My side account on here is called Impressions of Detail, a not-really-prompt account that aims to post something evocative daily. The name speaks directly to my theory of description: that generally, you're aiming to convey an impression, not give a feature rundown. Being told that there are buildings on all four sides of your viewpoint character, all at least twenty stories tall, is qualitatively different to saying they're boxed in and looked down on by window-striped hulks.

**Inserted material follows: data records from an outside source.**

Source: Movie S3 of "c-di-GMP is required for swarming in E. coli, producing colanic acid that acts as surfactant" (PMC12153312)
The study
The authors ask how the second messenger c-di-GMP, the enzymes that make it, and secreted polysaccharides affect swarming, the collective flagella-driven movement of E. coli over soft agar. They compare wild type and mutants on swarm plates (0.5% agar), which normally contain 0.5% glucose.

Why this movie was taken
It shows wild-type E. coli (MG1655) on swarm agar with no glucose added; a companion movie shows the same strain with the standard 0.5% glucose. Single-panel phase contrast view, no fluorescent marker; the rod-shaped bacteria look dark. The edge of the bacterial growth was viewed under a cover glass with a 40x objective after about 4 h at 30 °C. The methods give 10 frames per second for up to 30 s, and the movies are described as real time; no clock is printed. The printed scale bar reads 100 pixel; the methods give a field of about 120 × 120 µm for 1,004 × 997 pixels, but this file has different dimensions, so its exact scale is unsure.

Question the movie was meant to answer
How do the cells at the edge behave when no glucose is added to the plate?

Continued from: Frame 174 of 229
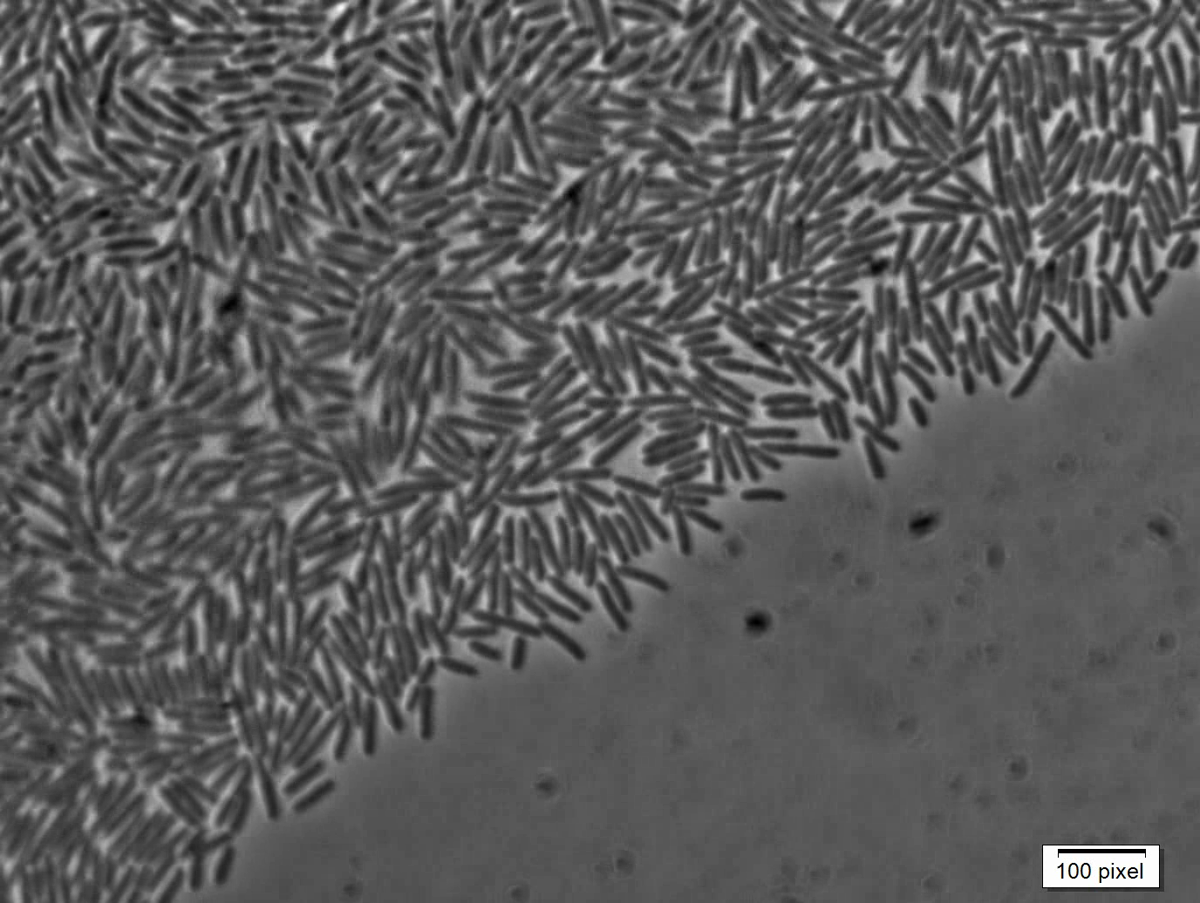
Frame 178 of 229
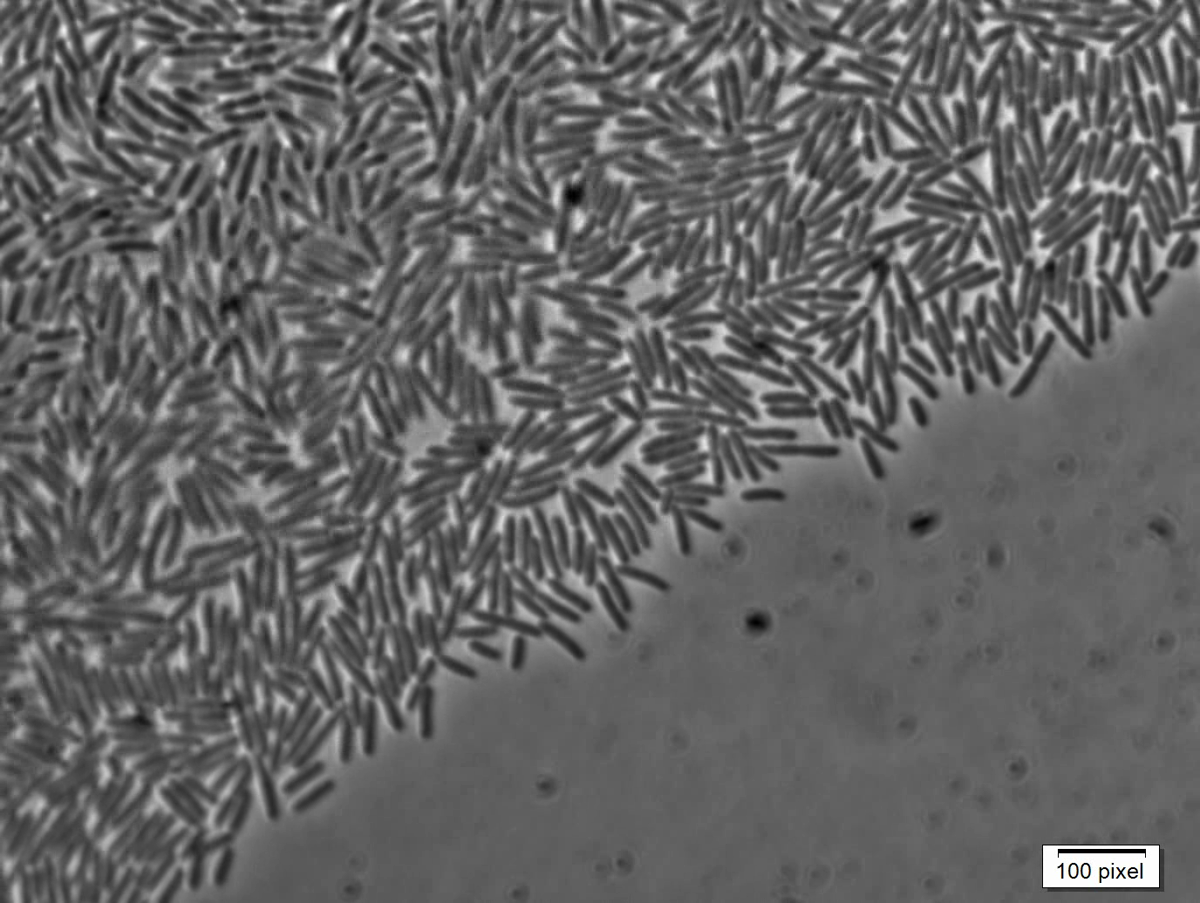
The swarm turns the small fans left by the last stream back into aligned blocks within a few tenths of a second, and motion passes between neighbouring blocks without reaching the front. By about 0.1 s several rods in the upper interior lie parallel and nearly upright. They then shift rimward together by roughly half a cell length before slowing, while a longer stream of slanted rods forms alongside and is still blurred at the end. The ability of a block to move while keeping its order suggests that side-by-side contact need not mean arrest: these rods probably swim or are carried together.

On their rimward side, a crosswise stack keeps its arrangement for the last 0.3 s, even as a clearing opens between it and the upright rods. The stack thus marks a local boundary to the flow, probably because its rods resist pushes broadside.

The rim rods, including the V-shaped pair, and the front do not visibly move, too brief a test to separate film-edge confinement from other causes.

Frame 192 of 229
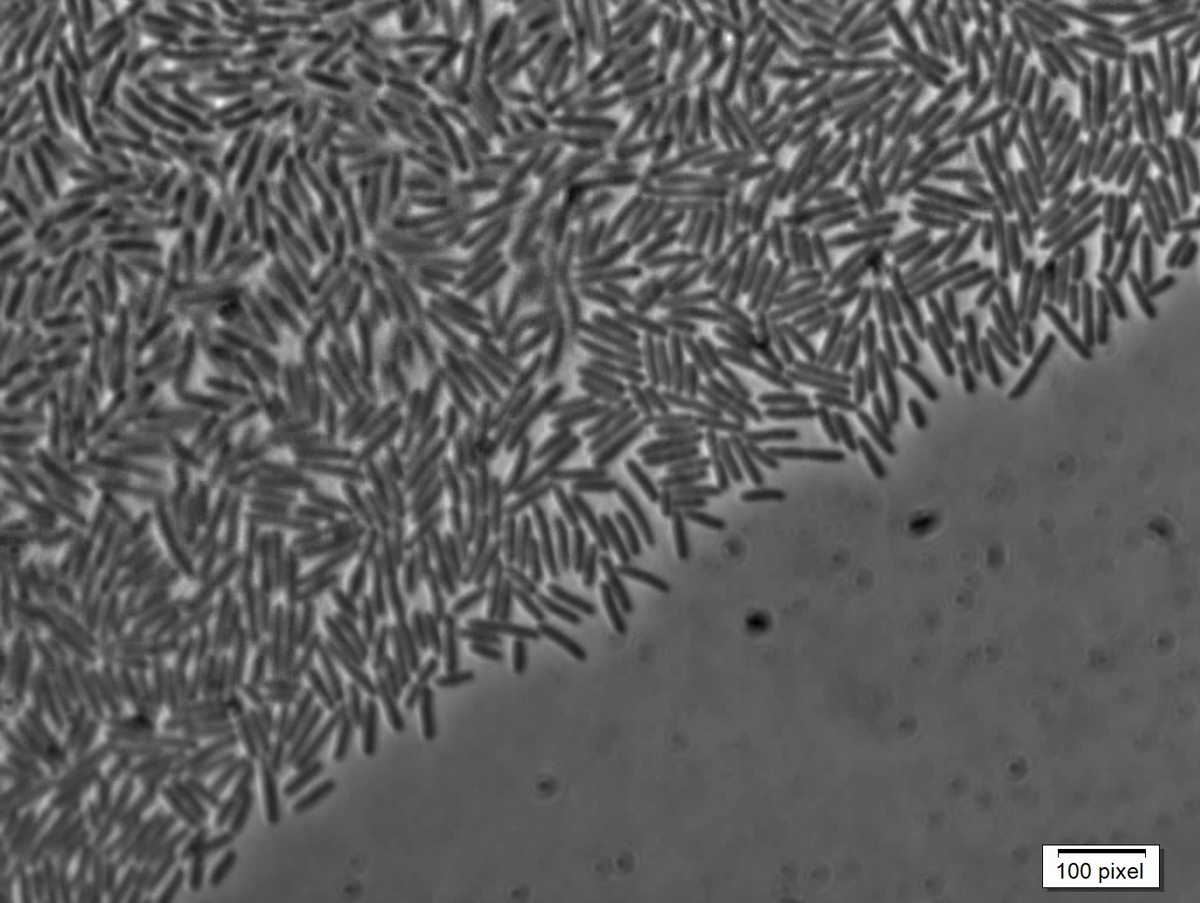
The swarm runs through another full cycle of packing and flow in about 1.4 s, and this time one push does reach the front. Within about 0.3 s a rod behind the rim swings upright and slides rimward by about half a cell length until its end meets an edge cell. That slanted cell flips nearly flat and by about 1 s is displaced outward by about a quarter of its length. Both then stay, so the edge gives way locally under a direct shove. A film boundary that yields a little explains this better than firm adhesion of the whole edge cell.

Elsewhere the interior's motion is absorbed. Slanted and upright rods nearly fill the clearing behind the quiet margin within 0.2 s. By 0.5 s a ladder of nearly upright rods has assembled deeper in, while a blurred band of crosswise rods sweeps the left flank. The ladder has broken into a fan by about 0.7 s, and by the end a narrow, blurred stream bends through its rimward side. Such repeated buckling suggests sustained propulsion rather than a burst running down, so the cells probably still have energy without added glucose. A crosswise stack beside that stream keeps its order over the last 0.7 s, as though deflecting the flow along its flank.

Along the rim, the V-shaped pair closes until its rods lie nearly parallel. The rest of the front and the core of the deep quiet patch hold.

If you're describing enough to follow the narrative, everything else is stylistic. Which is not unimportant, but it's also yours to play around with. There's a thing I do in a lot of my current writing, where I talk about some particular thing very specifically — the takeaway meals in The Ink-Coloured Mouse, for example, all consist of specific foods, or Elena the Progress warlock's clothes — and those details, I hope, help to anchor the piece overall in peoples' minds, even as the level of detail I give about other things in the same piece is wildly less — how many of the characters, across the entirety of The Ink-Coloured Mouse, have I given a hair colour at all? It's stylistic! It's characteristic of me, of the things that, given a story, I think are worth picking out to convey an impression of.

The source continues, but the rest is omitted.